The metadata pertaining to survey data would include definitions of the concepts purportedly collected, the wording and sequence of the questions asked to elicit data supporting those concepts, how such data are classified, a definition of the units being measured, the time the data apply to, the sampling methodology, and so forth. So a record in a labour force survey would include data like 'Dwelling id', 'Household number', 'Person number', 'State' or other geographic indicators, 'Sex of person', 'Age of person in years', 'Marital status of person', 'Labour force status of person', 'Hours actually worked by person during reference period', 'Hours usually worked by person', 'Status in employment of person in main job', 'Occupation of person in main job', 'Industry of person in main job', additional comparable fields for second, third, fourth... jobs, 'Duration of unemployment of person', etc. The metadata for records like that would name and define each field, stipulate its length and the type of characters allowed, and associate it with any relevant classification. The classification could be quite simple. A classification of 'Sex of person' might look like this:
0    Undetermined
1    Female
2    Male
3    Other
while classifications of 'Occupation' and 'Industry' fill large tomes. Sometimes, of course, a number is just a number, 'Age in years', for example. But even these can be classified by grouping them into ranges. For the record, it's never a good idea to collect age in ranges, as that can make it impossible to compare the data with other data collected or output in different ranges. So if you are interested in the population aged 18-22 years, for example, and ask respondents whether they are in that range, you could never compare your data with data collected in standard age ranges: 15-19, 20-24... If you're developing a survey, I urge you to collect age last birthday in single years.

To digress, it's worth pointing out that there's more than one way to define a concept. For most purposes – when defining a word, for example - it's probably best to identify the core of the concept and acknowledge that speakers will vary in how far from that core something can be before they'll call it something else. When defining statistical concepts, however, it's crucial to demarkate the outline of the concept so that there is little or no possibility of ambiguity. Each unit either fits into a category or not. I hasten to add that statisticians are not always as careful as they need to be about defining terms and that standard definitions may not accurately reflect the concept as it is actually collected.
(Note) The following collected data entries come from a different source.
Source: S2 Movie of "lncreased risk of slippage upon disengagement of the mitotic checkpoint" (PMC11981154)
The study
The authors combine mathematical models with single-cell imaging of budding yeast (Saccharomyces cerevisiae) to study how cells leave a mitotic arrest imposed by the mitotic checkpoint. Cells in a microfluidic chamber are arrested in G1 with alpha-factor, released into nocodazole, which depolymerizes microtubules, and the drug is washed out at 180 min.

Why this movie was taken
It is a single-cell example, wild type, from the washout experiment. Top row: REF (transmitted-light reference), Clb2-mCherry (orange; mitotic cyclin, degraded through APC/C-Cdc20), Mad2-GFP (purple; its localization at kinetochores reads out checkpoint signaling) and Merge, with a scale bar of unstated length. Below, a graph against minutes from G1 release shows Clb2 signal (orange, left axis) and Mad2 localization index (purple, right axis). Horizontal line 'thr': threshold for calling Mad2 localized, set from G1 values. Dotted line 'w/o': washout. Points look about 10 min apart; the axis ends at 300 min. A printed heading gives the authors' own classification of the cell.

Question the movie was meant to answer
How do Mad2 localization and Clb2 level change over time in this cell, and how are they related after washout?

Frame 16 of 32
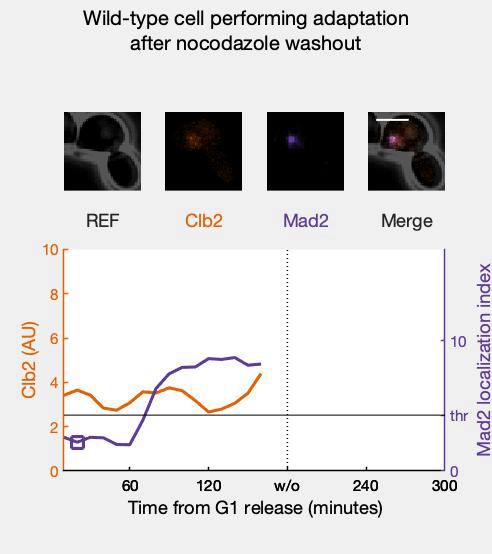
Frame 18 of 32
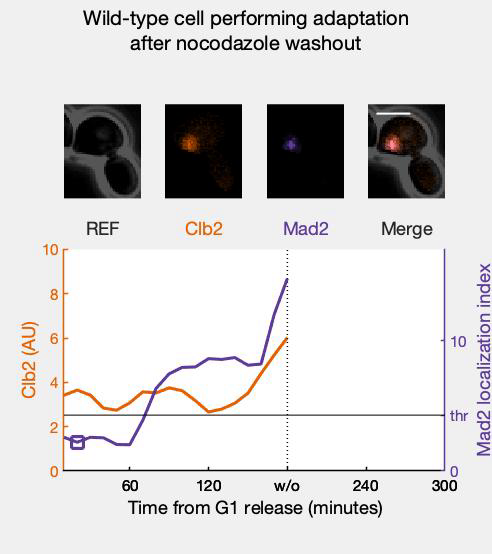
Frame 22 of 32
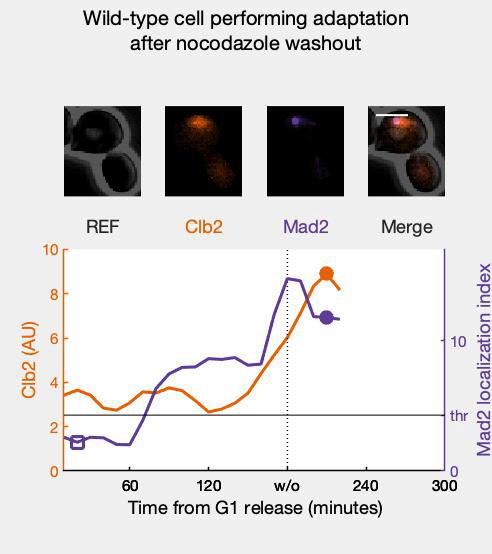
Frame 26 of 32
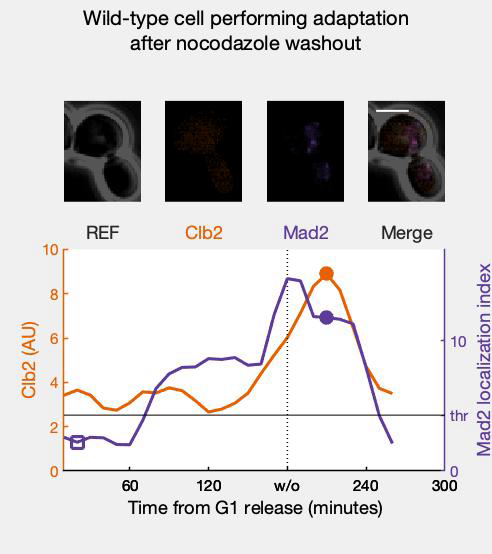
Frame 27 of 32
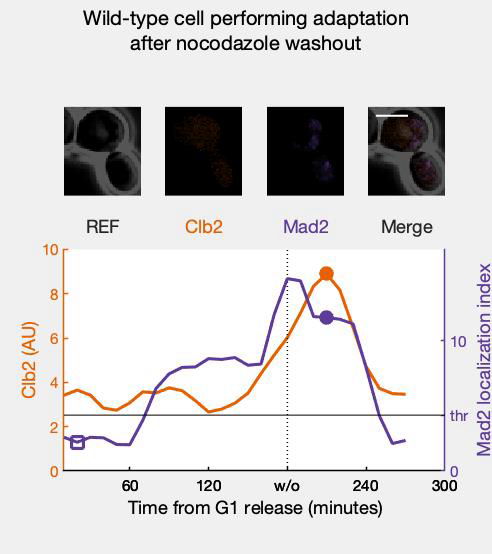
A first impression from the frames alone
Exit may be triggered by washout and partial silencing, although the threshold scores it as adaptation. Seen: Mad2's index falls from about 14.5 to 11.8 by 200 min, 20 min after washout. Clb2 then peaks at 210 min and falls, with Mad2 still more than twice threshold. My earlier summary records that the comparison cell that satisfies the checkpoint also peaks in Clb2 at 210 min. Established: checkpoint inhibition is graded with the number of signaling kinetochores, and adaptation in continuous drug needs no microtubule regrowth. Inference: if exit were purely adaptation, its timing need not follow washout. Peaking only 30 min after washout suggests that losing some kinetochore signal was enough, and that one binary threshold merges partial satisfaction with true adaptation. Coincidence in one cell, or spreading of Mad2 along a stretching nucleus, could also explain it.

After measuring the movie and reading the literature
Removing the drug triggers early escape, as reported
One yeast cell (1 of 1) starts leaving mitosis 30 minutes after the drug is removed while its checkpoint signal is still strong; the source paper's data show that exit follows drug removal in most cells, but the small fall in this cell's signal does not show that partial silencing was the trigger.

What is not shown comes first. The claim that partial loss of kinetochore signal triggered exit needs Mad2 at the focus to fall before Clb2 does. In this one cell (1 of 1) the displayed focus does not shrink or dim before the Clb2 peak, while the same measure clearly finds the loss in the satisfied cell. The display looks clipped, so this speaks against the claim without settling it.

A yeast cell held in mitosis by nocodazole can leave because its kinetochores attach and satisfy the checkpoint, or because it slips out while they still signal. The first reader proposed that this cell, labelled as adapting, was really released by drug removal and partial silencing.

The observation is confirmed. Mad2's index falls from 14.7 at washout to 11.9 at 210 min, when Clb2 peaks with Mad2 at 2.8 times threshold; the satisfied cell peaks at the same time with Mad2 below threshold. But the index had climbed from 8.5 to 14.7 in the last 20 min of drug, so it is still 1.41 times its earlier plateau. It is the maximum of a small filter on deconvolved projections, so the stretching nucleus at 200 min could lower it without Mad2 being lost. The paper's second adapting trace also shows little fall.

That exit follows washout is well supported, in wild-type cells in one medium and from figures read by eye. In constant drug about 2-5% of cells have slipped at this arrest length; after washout about 69 of 217 adapt within 30 min and about 199 of 217 begin losing Clb2 within an hour. When washout is moved from 180 to 240 min the median exit moves with it: 40 min (n = 217) and 42 min (n = 202) after washout, though the second set pools both exit classes. In this cell, nuclear signal enters the bud at 210 min with a focus still bright in the mother, suggesting a partly working spindle; that is inference.

All of this is the paper's thesis: its section heading says washout triggers adaptation, its model makes escape likelier as unattached kinetochores decrease, and Figs 3C and S3C already treat Mad2 and attachment as graded. What the reader calls partial satisfaction the authors call adaptation with few kinetochores left. Graded checkpoint strength is also known elsewhere.

Verdict: timing and Mad2 level seen; washout dependence supported but published; cause in this cell untested. What remains is a caution against reading partial silencing from the index alone. Unclipped Mad2 sums per cell before Clb2 falls would decide it.

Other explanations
1) Coincidental adaptation that would have happened in drug anyway. For: adaptation occurs in constant drug, and about half of cells do adapt by an arrest of 200 min. Against: low rate at this arrest length, the burst after washout, exit moving with washout time. About 10%.
2) Index drop from geometry: the index is the maximum of a small Laplacian-of-Gaussian filter on deconvolved maximum projections, sensitive to compactness as well as amount. For: nuclear signal stretches at 200 min exactly as the index falls; focus area and brightness do not fall. Against: clipped display, raw data unavailable. About 50% as main cause of the drop; compatible with the best explanation.
3) Full satisfaction with delayed Mad2 loss, i.e. a misclassified cell. For: Mad2 clears by 250-260 min. Against: bright focus for 30 min after the Clb2 peak, unlike S1. About 10%.
4) Clb2 peak made by dilution, focus or segmentation. Against: Clb2 falls in mother and bud to baseline within 40 min in curve and pixels. Under 3%.

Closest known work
Nearest: PMC11981154 (source, opened): same claim - washout favours exit with Mad2 still localized, and escape depends on remaining unattached kinetochores. It calls exit with at least one unattached kinetochore 'adaptation'; the first reader would call it partial satisfaction: a difference of words. Nothing is left as a new result; only a caution about the index and the unasked question of whether Mad2 falls in each cell before Clb2.
PMC7098889 (passages opened): HeLa slippage follows reduced kinetochore MAD2 and progressive SAC weakening in constant drug; same principle, no washout.
PMC7292645 (passages opened): yeast SAC performance depends on signalling strength and number of unattached kinetochores; same graded principle, by MELT mutants and benomyl.
PMC3305350 (abstract only): yeast slippage in nocodazole with SAC active, through Cdh1 in bub2 mutants; different mechanism.

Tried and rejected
Raw displayed focus before the Clb2 peak: no fall, but display appears clipped, so not decisive. First pixel summary used a loose box and was replaced. Curve extraction failed where lines overlap (Clb2 at 230-240 min; those points not used); values under markers are approximate. Population counts and survival values were read by eye from figures; the sum of my Fig 3C bars was not checked against source data. The S1/S2 coincidence at 210 min is not used as evidence: two chosen examples, 10 min sampling. Partial silencing lowered from 35% to 25% after the recheck, because the second adapting trace and the Mad2-time correlation (R = -0.23, early adapters have more Mad2) also do not favour it.

Similarly, not all classifications are the same. In a statistical classification, categories have to be defined to be mutually exclusive so that every unit in the population to be enumerated fits into one and only one category. And the classification must be exhaustive, so there's a category to accommodate every unit to be classified, even if the category is just 'Other'. Again, not all statistical classifications are entirely 'fit for purpose' or even internally coherent. And even when they are, they are often applied in contexts they were not designed for. So a classification of industries, for instance, that may (or may not) be perfectly serviceable in classifying the commodities each industry produces can obscure similarities and differences among industries when applied to workplace safety. 'Agriculture, forestry and fishing' captures the industries that produce food and timber, but the hazards encountered in abalone diving are quite different to those in the dairy cattle farming industry, which in turn might be similar to those in the beef cattle farming industry.

Finally, a generalisation like 'The mean number of completed calls originating from phones within the 50 states is 7.8 per day' is not really metadata. It's just another way of presenting the data. The applicable metadata would include definitions of 'Completed call' (including or excluding SMS, etc.) and 'Within the 50 states' (including or excluding diverted calls, global roaming, etc.).